Organisations & Codes Involved:
Atos Center for Excellence in Performance Programming (CEPP) provides expertise and services in High Performance Computing, Artificial Intelligence and Quantum Computing.
LOCEAN laboratory, part of the CNRS-IPSL, conducts studies on the physical and biogeochemical processes of the ocean and their role in climate in interaction with marine ecosystems.
CERFACS research center is specialized in modelling and numerical simulation, through its facilities and expertise in high-performance computing.
CHALLENGE:
A key model for weather and climate comprehension is NEMO (Nucleus for European Modelling of the Ocean), a modelling framework for research activities and forecasting services in ocean and climate sciences. NEMO is used by a wide variety of applications at global or regional focus, with different resolutions, different numerical schemes, parameterizations and therefore with different performance constraints. The technical challenge here was to find a way to ease the profiling and benchmarking of NEMO for its versatile uses in order to increase the performance of this framework.
SOLUTION:
In response to this challenge, ESiWACE has developed a new configuration, adapted to HPC benchmarking, that is polymorphic and can very simply reproduce any use of NEMO.
Thanks to a close collaboration between the Atos CEPP, LOCEAN and CERFACS, a dedicated configuration of NEMO to ease its profiling and benchmarking has been set up.
Many tests of this configuration, including large-scale experiments on the Atos Bull supercomputers at Météo France and CEA’s Very Large Computing Centre (TGCC) have been performed. This resulted in several optimisations improving the performance of the NEMO code in this configuration by up to 38%.

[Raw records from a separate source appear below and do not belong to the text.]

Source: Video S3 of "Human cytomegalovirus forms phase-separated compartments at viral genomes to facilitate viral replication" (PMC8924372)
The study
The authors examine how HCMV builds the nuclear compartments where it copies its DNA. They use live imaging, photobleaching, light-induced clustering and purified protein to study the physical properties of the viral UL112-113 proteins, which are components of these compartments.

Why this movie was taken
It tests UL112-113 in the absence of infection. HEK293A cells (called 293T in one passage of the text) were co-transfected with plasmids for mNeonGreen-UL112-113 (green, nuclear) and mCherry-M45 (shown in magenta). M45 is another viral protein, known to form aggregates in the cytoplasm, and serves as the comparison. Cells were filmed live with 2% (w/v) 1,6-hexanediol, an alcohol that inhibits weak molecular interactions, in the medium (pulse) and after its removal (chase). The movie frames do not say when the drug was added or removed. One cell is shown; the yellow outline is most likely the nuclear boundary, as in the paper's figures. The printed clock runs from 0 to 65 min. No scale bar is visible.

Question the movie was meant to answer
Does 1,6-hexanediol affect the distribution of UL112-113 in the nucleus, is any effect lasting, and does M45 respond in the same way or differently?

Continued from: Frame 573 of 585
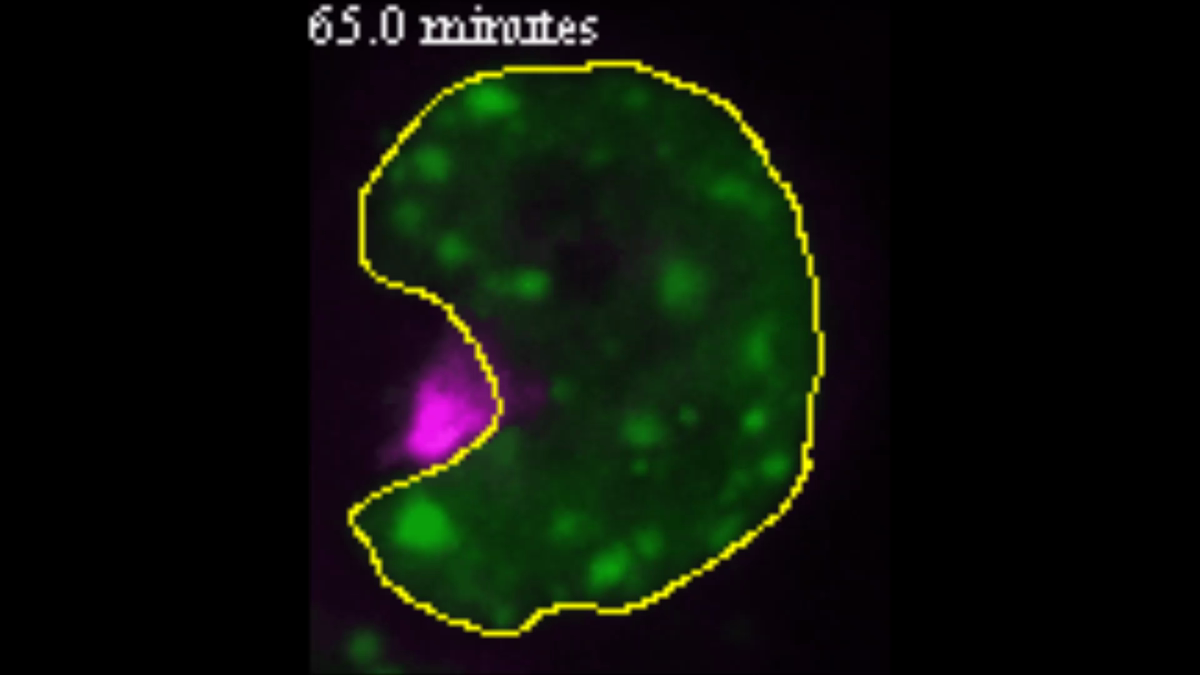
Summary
UL112-113 assembles into nuclear condensates without infection, and hexanediol shifts it reversibly between these and the nucleoplasm. At pulse 0 min, one large rounded body, several smaller ones and many foci stand above a faint pool. Changes to 15 min are ambiguous because the nucleus broadens and bodies move in depth. Condensed signal in the imaged plane then falls by about two thirds between 15 and 25 min, partly through focus, drops again by 40 min and is under one per cent of the nuclear signal by 50–60 min, leaving a few small foci in a modestly brighter pool. Weakened intermolecular contacts would explain this.

The same cell begins the chase still dispersed. Weak bodies emerge by 5–10 min, multiply sharply by 15 min and approach a plateau by 25–30 min, at about the condensed level seen 5–15 min into the pulse, while the pool dims, as expected if released molecules regather. Some grow at surviving foci and others probably nucleate anew. To 65 min they persist, and the largest slowly widens, with no clearly completed fusion.

M45 remains a dense, irregular cytoplasmic aggregate throughout. Its in-plane profile shrinks to about half by 45–60 min and widens again in the chase, but its core stays bright.

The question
Hexanediol exposure is followed by strong but incomplete dispersal of UL112-113, and the effect is largely reversible. M45 responds differently: its aggregate persists, although movement in depth or some loss from its edges may explain its smaller profile. Frames 91, 167, 211, 257 and 271 show the loss; 377 and 451 show recovery, and 573 its endpoint. The pool's opposite, modest changes make bleaching or focus alone unlikely explanations.

The movie answers clearly for this cell, but only partly for mechanism. Title cards separate pulse and chase, but the exact moments of addition and washout are unmarked. It shows one cell, without an untreated control, and the two proteins occupy different compartments. Other work attributes UL112-113 condensation to weak contacts between its disordered regions [PMC9147375]; sensitivity here fits that but does not prove a liquid state, and indirect drug effects remain possible.

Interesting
1. UL112-113 returns as many mid-sized bodies without its original dominant one, and the largest then gains about 40 per cent in profile area from 25 to 65 min while total condensed signal hardly changes. Simultaneous nucleation followed by slow coarsening could explain this. I am moderately sure of the pattern, less of the cause, because one plane may miss bodies or show a body flattening. Longer volumetric imaging, measuring total condensate volume, would test it.

2. UL112-113 disperses over most of an hour but regains most of its condensed signal within 15–25 min, and some small foci outlast large bodies. In the paper's companion movie, an infected cell at 24 h also takes about 30–35 min to lose its large body, keeps small foci and regains bright bodies within 5–10 min, so the asymmetry is not unique to this cell. The foci might be anchored to chromatin or another scaffold and act as seeds; my confidence in that is low to moderate. Timed washes, tracking in depth and DNA-binding mutants would help.

3. The nuclear profile grows by about 60 per cent in the first 15 min of the pulse, stays broad through the chase and remains indented around M45. Other work reports smaller nuclei after 10–30 min of hexanediol [PMC8369800], and the companion infected nucleus narrows, so this broadening may be cell spreading or rotation rather than a drug effect. M45 might sit at an aggresome-like site. The shape change is clear; the causes are guesses. Nuclear volume measurements in untreated and untransfected cells, plus centrosome and vimentin staining, would test them.

The open source NEMO 4.0, which was released in 2019, benefited from this work and included the following improvements: an automatic MPI sub-domain decomposition, and a rewriting of the communication routines with an optimisation of treatment of the North pole singularity.
Business impact:
Some of the NEMO uses such as weather or climate forecasts are among the key challenges our society must address. Improvements of NEMO numerical performance allow to refine model results, to reduce forecast uncertainties and to better predict high-impact extreme events, thus saving lives. On Earth the Ocean has a huge impact on the atmosphere. Thus, NEMO is widely used coupled with atmospheric models. For example, it is used to simulate ocean eddies, temperature and salinity that play a key role in cyclone intensity and trajectory forecast. Therefore, business impacts of improving NEMO may be indirect but there are significant as they concern everyone and all kinds of companies and entities.
This work benefits society by improving the efficiency and productivity of numerical weather and climate simulation and by preparing them for future exascale systems. It fosters expertise exchanges which enable researchers and industry to be more productive, leading to scientific excellence in Europe, through direct and tight collaborations.

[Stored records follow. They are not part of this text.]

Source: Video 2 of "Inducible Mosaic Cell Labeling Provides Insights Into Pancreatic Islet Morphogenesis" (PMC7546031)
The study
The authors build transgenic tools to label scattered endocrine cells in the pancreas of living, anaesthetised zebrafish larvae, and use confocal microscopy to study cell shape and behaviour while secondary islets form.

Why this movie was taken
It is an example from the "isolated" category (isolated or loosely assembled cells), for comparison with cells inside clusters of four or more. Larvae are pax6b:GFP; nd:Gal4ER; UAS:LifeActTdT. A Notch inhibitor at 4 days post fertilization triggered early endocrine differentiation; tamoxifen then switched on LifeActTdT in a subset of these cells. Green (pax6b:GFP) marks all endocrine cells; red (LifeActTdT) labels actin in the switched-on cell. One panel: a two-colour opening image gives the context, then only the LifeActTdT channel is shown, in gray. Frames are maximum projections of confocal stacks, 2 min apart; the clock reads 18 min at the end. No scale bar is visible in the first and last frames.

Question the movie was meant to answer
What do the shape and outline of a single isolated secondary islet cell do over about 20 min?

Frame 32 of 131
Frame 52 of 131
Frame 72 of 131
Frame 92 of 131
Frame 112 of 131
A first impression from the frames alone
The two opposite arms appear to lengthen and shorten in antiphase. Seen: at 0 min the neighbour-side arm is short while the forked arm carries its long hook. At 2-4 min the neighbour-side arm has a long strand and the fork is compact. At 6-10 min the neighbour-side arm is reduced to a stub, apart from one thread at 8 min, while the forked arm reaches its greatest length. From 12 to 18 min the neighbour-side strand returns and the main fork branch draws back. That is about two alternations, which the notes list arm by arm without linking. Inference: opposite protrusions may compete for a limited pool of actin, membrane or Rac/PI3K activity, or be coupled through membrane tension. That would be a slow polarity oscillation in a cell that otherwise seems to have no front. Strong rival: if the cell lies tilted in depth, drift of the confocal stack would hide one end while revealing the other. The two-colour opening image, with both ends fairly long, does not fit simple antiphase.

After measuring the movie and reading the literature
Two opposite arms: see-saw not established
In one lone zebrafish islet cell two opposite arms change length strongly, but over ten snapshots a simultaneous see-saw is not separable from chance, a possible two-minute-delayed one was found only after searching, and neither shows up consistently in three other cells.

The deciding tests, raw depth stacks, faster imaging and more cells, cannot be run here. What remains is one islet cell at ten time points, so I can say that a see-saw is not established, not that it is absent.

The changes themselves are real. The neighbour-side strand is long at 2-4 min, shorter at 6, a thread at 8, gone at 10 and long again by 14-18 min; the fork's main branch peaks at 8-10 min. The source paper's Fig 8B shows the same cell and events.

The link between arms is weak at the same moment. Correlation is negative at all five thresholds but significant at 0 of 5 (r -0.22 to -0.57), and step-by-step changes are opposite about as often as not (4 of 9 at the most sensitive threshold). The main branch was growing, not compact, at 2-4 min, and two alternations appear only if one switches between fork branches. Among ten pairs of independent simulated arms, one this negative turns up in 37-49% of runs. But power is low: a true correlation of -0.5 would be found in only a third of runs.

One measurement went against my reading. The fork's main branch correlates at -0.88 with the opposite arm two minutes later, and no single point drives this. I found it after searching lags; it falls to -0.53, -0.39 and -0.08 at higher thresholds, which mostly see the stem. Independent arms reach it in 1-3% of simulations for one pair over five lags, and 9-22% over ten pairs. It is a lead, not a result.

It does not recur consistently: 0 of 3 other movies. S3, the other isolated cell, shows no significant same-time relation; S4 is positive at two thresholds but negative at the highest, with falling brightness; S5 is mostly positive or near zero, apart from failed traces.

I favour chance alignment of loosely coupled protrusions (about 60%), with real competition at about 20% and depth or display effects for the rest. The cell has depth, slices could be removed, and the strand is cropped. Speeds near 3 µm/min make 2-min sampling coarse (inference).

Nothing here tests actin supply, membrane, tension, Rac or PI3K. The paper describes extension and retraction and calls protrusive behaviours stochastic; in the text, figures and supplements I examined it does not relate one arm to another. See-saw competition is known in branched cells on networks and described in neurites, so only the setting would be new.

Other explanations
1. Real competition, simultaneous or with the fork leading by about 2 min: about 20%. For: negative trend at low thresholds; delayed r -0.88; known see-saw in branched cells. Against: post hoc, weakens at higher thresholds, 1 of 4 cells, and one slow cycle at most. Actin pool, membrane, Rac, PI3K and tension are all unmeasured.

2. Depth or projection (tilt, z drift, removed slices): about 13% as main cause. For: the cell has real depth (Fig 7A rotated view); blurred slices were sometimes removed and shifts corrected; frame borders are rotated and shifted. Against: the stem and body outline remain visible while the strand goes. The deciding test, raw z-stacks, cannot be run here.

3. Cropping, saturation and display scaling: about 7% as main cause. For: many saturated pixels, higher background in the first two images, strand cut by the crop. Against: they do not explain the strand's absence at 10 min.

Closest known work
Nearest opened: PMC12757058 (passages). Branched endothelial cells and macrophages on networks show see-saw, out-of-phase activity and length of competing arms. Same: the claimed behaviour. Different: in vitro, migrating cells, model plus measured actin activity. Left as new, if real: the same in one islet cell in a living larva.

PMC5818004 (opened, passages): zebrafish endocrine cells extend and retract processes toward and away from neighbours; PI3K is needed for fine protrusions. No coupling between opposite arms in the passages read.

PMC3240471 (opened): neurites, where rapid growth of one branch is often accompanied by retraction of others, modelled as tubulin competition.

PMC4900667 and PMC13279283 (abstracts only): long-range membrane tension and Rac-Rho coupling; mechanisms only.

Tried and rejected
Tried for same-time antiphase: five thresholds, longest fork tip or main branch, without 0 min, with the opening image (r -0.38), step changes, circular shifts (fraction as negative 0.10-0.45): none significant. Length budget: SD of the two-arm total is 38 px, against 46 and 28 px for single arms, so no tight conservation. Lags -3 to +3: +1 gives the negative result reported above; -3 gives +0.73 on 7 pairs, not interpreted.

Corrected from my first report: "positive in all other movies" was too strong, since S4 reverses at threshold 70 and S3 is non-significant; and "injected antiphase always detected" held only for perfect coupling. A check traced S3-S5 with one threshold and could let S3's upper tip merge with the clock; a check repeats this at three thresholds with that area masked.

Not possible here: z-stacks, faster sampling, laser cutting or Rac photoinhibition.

Benefits for further research:
- Simplified profiling and benchmarking of NEMO at different scales to find the most relevant optimisation paths.
- Up to 38% efficiency and scalability increase of NEMO with the optimized configuration on HPC systems.
- Reduction in time/cost of ocean simulations for both research and production purpose improving weather and climate predictions, allowing to protect property, interests and saving lives.